For any health and wellness changes you want to make, the Health and Wellness Office at the University of Manitoba would like to support you in your journey. This page contains resources for self-directed improvement. If you are looking for more personalized health information please contact Britt Harvey, Health and Wellness Educator.

Britt Harvey
Health and Wellness Educator
Email britt.harvey@umanitoba.ca or phone 204-295-9032

Social and cultural wellness

Having healthy relationships with others, means you will have people to help you when life gets difficult, as well as people with whom you can share your happiness. These relationships are often referred to as a support system.

While you may feel like you are okay on your own, lacking a support system can have long-term effects on your mental health. Loneliness has been known to lead to anxiety and depression.

Hearing from people with different values and practices can give you new perspectives and add dimension to your life. Understanding and appreciating cultural diversity will help you connect with a wider variety of students during your university experience.

Take action

  • Be willing to meet new people and make new friends. Sign up for courses and activities that genuinely interest you, and consider joining a student group.
  • Consider volunteering on or off campus.
  • Attend some free groups and workshops to help with relationship and communication. These are available through the Student Counselling Centre, as well as relationship counselling.
  • Challenge your discomfort about other ethnicities, cultures, sexualities, genders, religions, etc. You may be pleasantly surprised at how many nice people there are in the world.
  • Be aware of your own culture, and how that may affect your interactions with others. Connect with other cultural or social groups which can help you become more culturally aware.

Physical health

Regular exercise can improve your memory, leading to better grades. It can also boost your energy when you're tired of staring at your textbook.

Physical activity increases energy and self-esteem as well as provides relief from stress, anxiety, and depression. It also improves quality of sleep.

Eating a variety of foods that give you energy and make you feel satisfied will help contribute to your overall health.

Take action

  • Take a study break and get moving. If you are a part- or full-time student, you have already paid gym membership fees in your tuition.
  • Start small and build up. Even using the stairs or taking a 5-minute walk outside can have stress-reducing effects.
  • Pack your lunch the night before, and try to limit processed foods.
  • Attend a body image workshop through the Student Counselling Centre.

Spiritual health

Between ages 18 - 25, your life-guiding principles, aspirations, and sense of self are solidifying. During this time, the need for finding purpose and building community becomes much stronger.

This time of transition and exploration may bring anxiety and insecurity. The Spiritual Care office is able to provide support if this is your experience.

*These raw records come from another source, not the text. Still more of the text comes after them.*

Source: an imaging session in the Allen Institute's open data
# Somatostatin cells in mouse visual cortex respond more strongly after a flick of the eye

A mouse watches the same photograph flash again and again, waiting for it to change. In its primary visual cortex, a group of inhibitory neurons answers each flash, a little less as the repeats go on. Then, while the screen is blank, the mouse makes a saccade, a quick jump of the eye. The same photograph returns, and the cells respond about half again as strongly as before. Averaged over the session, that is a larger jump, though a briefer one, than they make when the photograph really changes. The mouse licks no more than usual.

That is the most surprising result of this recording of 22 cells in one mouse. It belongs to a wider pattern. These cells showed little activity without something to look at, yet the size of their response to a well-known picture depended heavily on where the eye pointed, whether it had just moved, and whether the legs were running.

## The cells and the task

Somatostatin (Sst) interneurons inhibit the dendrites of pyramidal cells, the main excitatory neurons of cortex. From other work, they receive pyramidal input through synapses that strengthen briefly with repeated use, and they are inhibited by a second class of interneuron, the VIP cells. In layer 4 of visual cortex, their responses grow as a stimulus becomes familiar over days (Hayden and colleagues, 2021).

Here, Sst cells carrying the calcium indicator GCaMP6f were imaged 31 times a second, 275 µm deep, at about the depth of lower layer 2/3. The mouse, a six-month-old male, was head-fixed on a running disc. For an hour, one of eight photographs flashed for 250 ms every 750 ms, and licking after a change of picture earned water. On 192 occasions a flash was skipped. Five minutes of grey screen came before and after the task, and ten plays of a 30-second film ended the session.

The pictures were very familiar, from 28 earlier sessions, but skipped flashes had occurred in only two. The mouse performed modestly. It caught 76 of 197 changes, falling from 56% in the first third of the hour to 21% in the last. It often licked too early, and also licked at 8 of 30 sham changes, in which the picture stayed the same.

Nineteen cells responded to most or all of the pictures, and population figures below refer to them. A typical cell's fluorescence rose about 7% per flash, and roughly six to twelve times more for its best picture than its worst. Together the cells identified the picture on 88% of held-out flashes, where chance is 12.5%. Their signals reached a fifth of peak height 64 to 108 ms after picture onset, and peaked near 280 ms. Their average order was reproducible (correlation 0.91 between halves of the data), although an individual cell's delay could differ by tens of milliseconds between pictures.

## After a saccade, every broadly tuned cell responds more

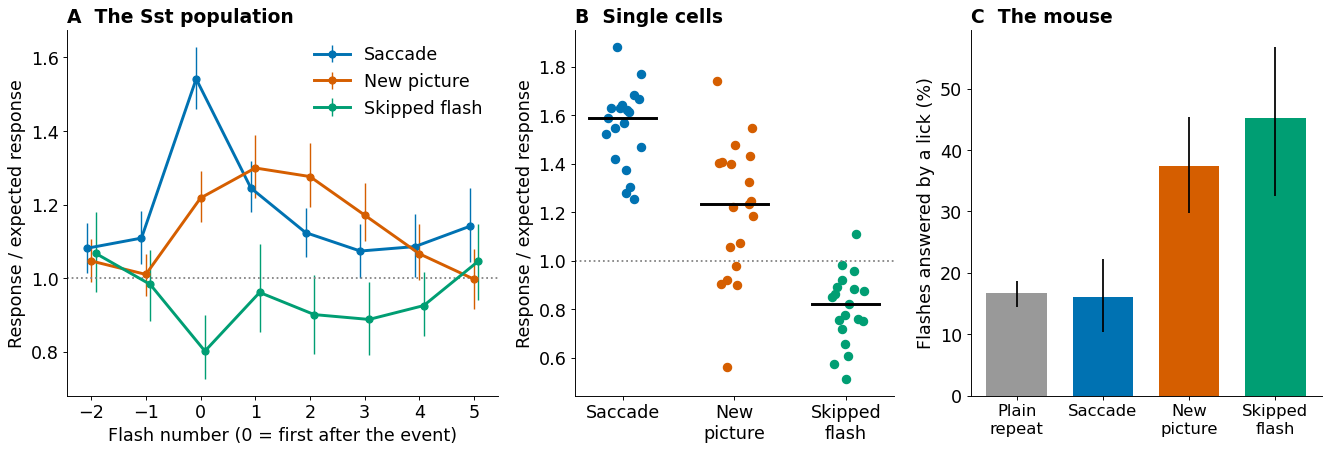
The figure compares the first flash after a saccade, a change of picture and a skipped flash. "Expected" means the response to a long-repeated picture under a steady eye, allowing for picture, eye position, running speed and pupil size. Error bars are 95% intervals.

The mouse made about 11 saccades a minute. After 257 that fell in the blank between two identical pictures, the population response was 1.54 times expected (interval 1.46 to 1.63). All 19 cells increased, by factors of 1.26 to 1.88. A plain comparison with the flash just before the saccade gave much the same answer, 1.50. The boost shrank to 1.25 on the next flash and 1.12 on the one after. A real change of picture gave only 1.22 (1.15 to 1.29), rising to 1.30 on its second showing. Its effect lasted longer, so that over four flashes the two events added about equally, roughly a quarter.

The saccade did little by itself. On the grey screen, 114 saccades produced no population response, and neither did 17 that came just before a skipped flash. Some picture had to arrive for the effect to show.

Saccades in one direction tended to accompany the start of running, and those in the other its end, but both boosted the response. The boost survived when the pupil did not dilate, when the mouse did not lick, when the brain barely moved, and when the glow of surrounding tissue was fully subtracted. Its size did depend on state, and saccades fell in stillness more often than changes did. During steady running, a saccade gave 1.33 and a change 1.13. In a still mouse both were much larger, roughly 1.5 to 2, with too few trials to rank them.

When it had not licked recently, the mouse licked after 16% of post-saccade flashes, no different from 17% of plain repeats and well below 37% of changes. A surge of Sst activity is therefore not enough to make this animal report a change.

Two mechanisms are plausible. A saccade moves the picture onto less adapted inputs. It also sends visual cortex a non-visual signal from the pulvinar, a thalamic nucleus (Miura and Scanziani, 2022). Several details suggest that fresh input is not the whole story. Small saccades were nearly as effective as large ones (1.50 against 1.68). Saccades within 250 ms of the flash did more than earlier ones (1.68 against 1.42). And the cells most boosted by a new picture were not those most boosted by a saccade (rank correlation −0.03). My guess is that a brief, shared rise in gain accompanies the eye movement, or the shift of posture that goes with it.

## Eye position changes which picture a cell prefers

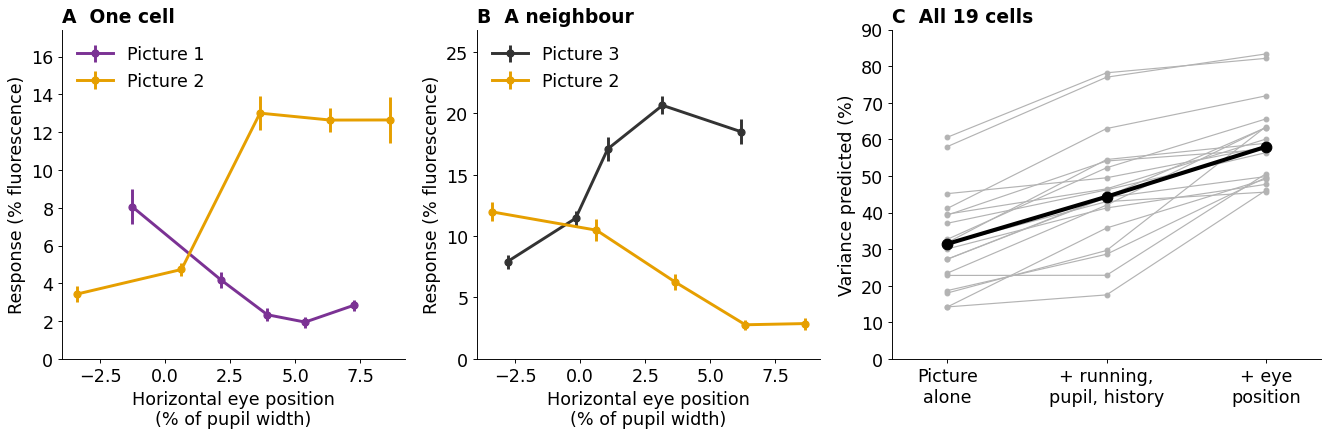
Between saccades, the eye rested at positions spanning about a fifth of the pupil's width, mostly horizontally. This was enough to reorder the cells' preferences. Panels A and B show two clear examples during running, with standard errors. Across the narrower range that the eye covered then, the first cell's response to one picture fell to a third, while its response to another more than tripled. For that second picture, a neighbouring cell went the opposite way and fell to a quarter.

Picture identity alone predicted a median 31% of a cell's flash-to-flash variance, tested on held-out stretches of the session. Running, pupil size, elapsed time and recent stimulus history brought this to 44%. Eye position raised it to 58%. Every one of the 19 cells gained, and gained more than with eye records shifted in time. In 11 cells, the same displacement of the eye reliably increased the response to one picture and decreased it to another. Neither general arousal nor movement of the brain would be expected to reverse sign with the picture.

The likely cause is simple: moving the eye brings a different part of the photograph into each cell's receptive field. Sst cells are known for responding to large stimuli, which might suggest that they report only a blurred average of local activity. These cells kept considerable spatial detail, and neighbours shared little of their picture preference (mean correlation 0.11). They probably draw on different sets of excitatory cells. A fifth to a quarter of the variability left unexplained by stimulus and state came down to where the mouse was looking.

## A pause weakens the cells, and some need repetition to get going

No cell responded to a skipped flash. Activity simply decayed. If the cells were merely tired by repetition, the extra rest should have enlarged the next response. Instead it fell to 0.80 of expected (0.73 to 0.90). Ten cells dropped reliably and none rose reliably. The drop was clear during running (0.68) and undetectable in a still mouse (1.08, from only 26 flashes).

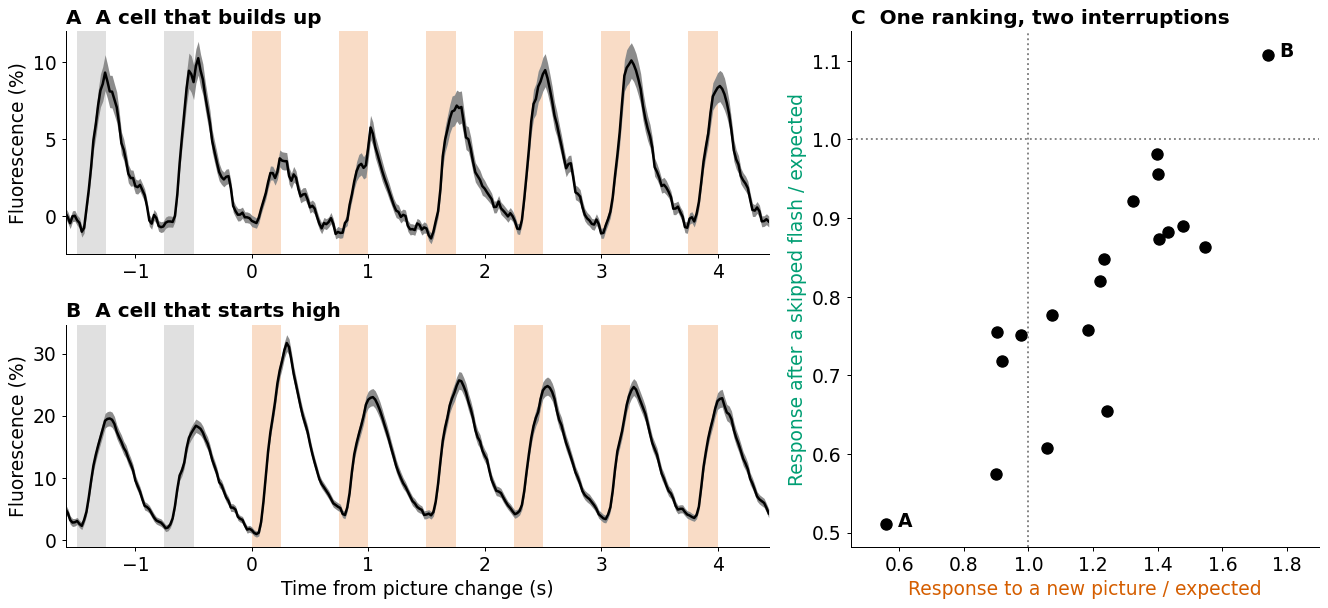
The cells differed in a consistent way. Panels A and B show the two extremes, with grey bands for the old picture and orange for the new. One cell gave only 0.56 of its expected response to a new picture and needed about five showings to recover. The other gave 1.74 at once and then declined. Twelve cells were reliably enhanced by a change, one was clearly reduced, and the rest lay in between.

This ranking held between early and late parts of the session (rank correlation 0.91) and, more loosely, between separate sets of pictures (0.58). It also predicted what happened after a skipped flash. Cells that responded least to a new picture lost most after a pause (0.84, panel C). The relation remained without the two extreme cells, and during running alone. It appears to be a continuum in how much a cell relies on an unbroken run of the same input.

Depressing and sensitizing Sst cells have both been described with sustained high-contrast stimuli, in proportions of about two to one (Heintz and colleagues, 2022). Here a similar difference appears with brief natural pictures separated by half-second blanks.

One candidate mechanism is that each flash primes the response to the next, and that the priming fades during a pause. In support, 18 of 19 cells responded more to a new picture when the preceding picture had driven them well. Strengthening synapses could do this, but so could leftover calcium acting on a nonlinear indicator. Another candidate is VIP inhibition. In this task, with familiar pictures, VIP cells ramp up their activity through a skipped flash (Garrett and colleagues, 2020), and so would be most active just as the picture returns. VIP cells were not recorded here.

When it had not licked recently, the mouse licked at 45% of these returning pictures, about as often as at real changes, although none of them was a change. It is tempting to blame the weakened inhibition. But the cells were just as weakened when the mouse withheld its lick (0.74).

## Running amplifies vision and limits its fading

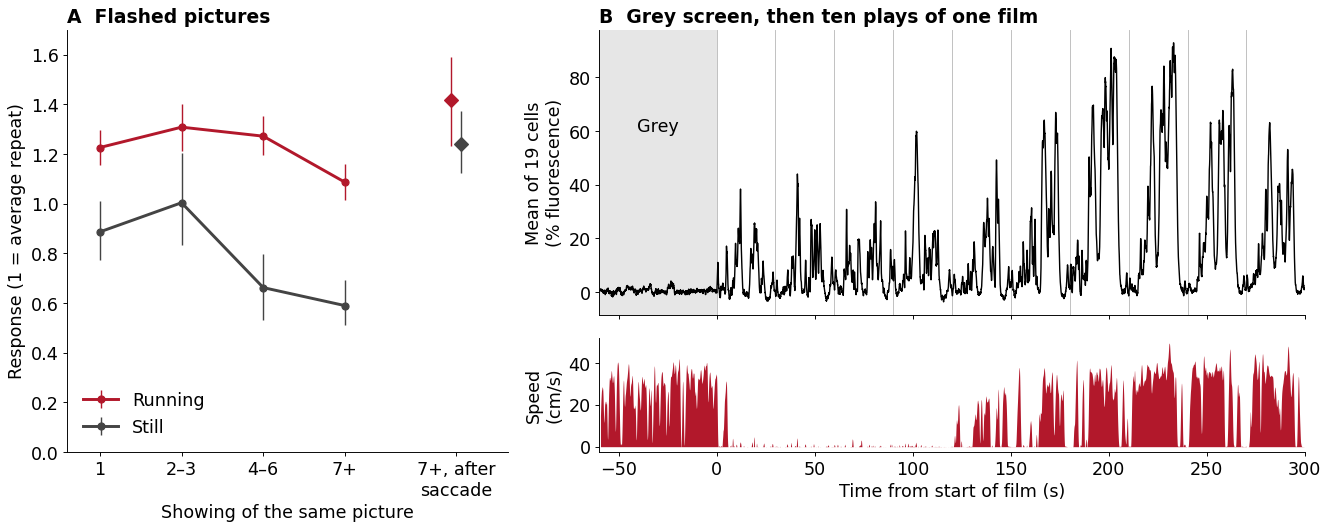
Running raised the response to repeated pictures by a median factor of 1.85, ranging across cells from no change to threefold. The effect was present in both halves of the hour. It remained at about 1.6 after allowing for pupil size, eye position and time in the session.

The gain was not constant (panel A). For the first showing of a picture, the running response was 1.4 times the still response, although only about 30 changes found the mouse still. From the seventh showing onward it was 1.8 times, because responses faded by about a third in the still mouse and only about a tenth in the running one. After a saccade the gap narrowed to 1.14 (0.96 to 1.34). One eye movement in a resting mouse brought the cells up to about their usual running level.

Running alone did almost nothing. When the task ended, the cells fell quiet in about a second. The mouse ran on at an average of 27 cm/s for five minutes of grey screen, and 17 of the 19 cells produced no detectable calcium event, against a typical 30 in five minutes of the task. Weak or steady firing would have been missed, since only about 8% of flashes produced an event large enough to count.

Running is known to increase Sst responses to visual stimuli (Pakan and colleagues, 2016; Dipoppa and colleagues, 2018). Dipoppa and colleagues also found increased activity on a grey screen, which was barely visible here, at a median of half a percent of fluorescence or less. The pattern fits their proposal that running strengthens the visual input to these cells. Running also shrank the relative effect of both a new picture and a saccade, and my guess is that it brings the cells nearer a ceiling.

## Parts of the film drive the cells harder than the photographs do

The film provided an accidental experiment (panel B). The mouse stopped running within seconds of its start, stayed still for four plays, and ran through most of the last four. Mean activity was about three times higher in the last four plays than the first four, and higher in all 19 cells. The time course of a typical cell also became more repeatable, with the correlation between plays rising from 0.57 to 0.90.

The threefold increase cannot be credited to running alone. The still plays came first, with persistent licking, a smaller pupil, a different eye position and poor eye tracking. Activity also fell by 40% or more over the last three plays while the mouse kept running.

During the running plays, the median cell peaked at about three times its average peak for its best photograph, also during running. Part of that is calcium building up under a stimulus that lasts longer than a flash. Allowing for the build-up leaves a factor of about two, and a cell's largest single flash response came close to its film peak. Continuous, moving input may recruit the cells' strengthening synapses better than isolated flashes do.

The cells agreed about which half of the film mattered: 91% of their activity fell within the same 16 seconds. The rest drove them weakly even when the mouse ran fast. Within that stretch they favoured different moments (mean correlation between cells 0.32), much as they favoured different photographs.

## The dip before a lick mostly follows the legs

Before the mouse licked at an unchanged picture, the Sst cells grew quieter. Across 315 such licks, the response to the preceding flash was 22% lower than when no lick followed. This looks like inhibition being withdrawn to permit a decision.

But the mouse was also moving slowly before those licks, at about 8 cm/s against 15. With running, pupil, eye movements and timing taken into account, the difference shrank to about 5% or less, hard to tell from noise. A dip of 5 to 10% remained two flashes earlier, and there was none on the flash that drew the lick. Caught and missed changes showed no consistent difference in response size.

Nor did the cells lose track of the picture on misses. They identified the new picture on 87% of changes that drew no lick, against 80% of those that did. That edge partly reflects running, which was commoner on misses and made the pictures easier to tell apart. On changes without a timely lick, the running mouse still braked by 7.0 cm/s, or about 4 if no late lick followed either, compared with 1.4 cm/s on plain repeats. Some misses therefore seem to have been seen, and the failure to lick probably arose beyond this circuit.

## Two cells each care about a single picture

Of the three remaining cells, one showed no picture response beyond the glow of its surroundings. The other two were remarkably selective.

One responded to 81% of the 464 flashes of a single photograph, and to 99% of them when the mouse ran. It responded to just one of the 4,154 flashes of the other seven. The film that drove its neighbours so hard barely affected it.

The other responded to the disappearance of a different photograph. Its signal began to rise about 130 ms after that picture ended and peaked late in the blank, when the other cells were falling silent. It gave no such response during the first 25 minutes of the task. Afterwards it responded to 39% of that picture's flashes during running, and 6% otherwise. Almost every response came with a wide pupil, which accompanied about a fifth of that picture's early flashes and three quarters of the later ones. Rising arousal may therefore explain part of the late appearance, and a drift in focus cannot be excluded, so it need not reflect plasticity.

These two may be unusual Sst cells with high thresholds and narrow inputs. They may also be another type. This mouse line labels a small share of fast-spiking interneurons (Hu and colleagues, 2013), although those are usually broadly tuned.

## What this suggests about the circuit

In this one patch of cortex, Sst cells carried a detailed account of what was on the retina, scaled by the animal's own movements. They showed no signal for an absent picture and little for the coming decision. If their calcium reflects their output, inhibition of pyramidal dendrites is strongest when the animal runs while the scene changes or has just shifted its gaze, and much weaker when it sits and stares at the same thing.

A tempting guess is that the extra inhibition after a saccade helps cortex discount a change the animal caused itself. The session fits that idea but cannot test it. The test would be to shift the picture by the size of a saccade while the eye stays still, and see whether the Sst cells, and the mouse, respond differently.

While spirituality may include traditional forms of faith, it is not limited to this. Spirituality can be incorporated by anyone into all aspects of daily life.

Take action

  • Consider the following questions:
    • What gives you hope and strength?
    • What helps you cope during difficult times?
    • What sustains you?
  • Try journaling, reading, or listening to music.
  • Get in touch with nature or other forms of beauty.
  • Express your creativity though things like music, art, dance, cooking, or gardening.
  • Volunteer or perform simple acts of kindness.
  • Work at forgiving yourself and others.
  • Take time to be silent through meditation, prayer, or contemplation.
  • Take part in meaningful rituals – religious or otherwise.
  • Join a support group.

Sleep

The average young adult needs approximately 8 hours of sleep each night. Getting less sleep than this, lowers brain function and can negatively affect your learning. Students who consistently get more than 6 hours of sleep per night have higher G.P.A.s than those who don’t.

Your body does not adapt to less sleep. Instead, you become chronically sleep deprived.

Regular exercise improves sleep, as long as it is completed more than 3 hours before bedtime.

Take action

  • Turn off your phone. One of the most important things an individual can do is limit the amount of time spent on electronic devices before bed. These devices emit a blue light that triggers your body to wake up.
  • Set a regular sleep schedule for yourself: try to go to sleep and wake up at the same time each day.
  • Avoid caffeine after lunch.
  • Taking a hot bath or shower before bed changes your core temperature and signals for sleep.
  • Make sure you get sunlight during the day, as this helps maintain your sleep-wake cycle.
  • If you need to take a nap during the day, keep it to 20 minutes to avoid disrupting your nighttime sleep.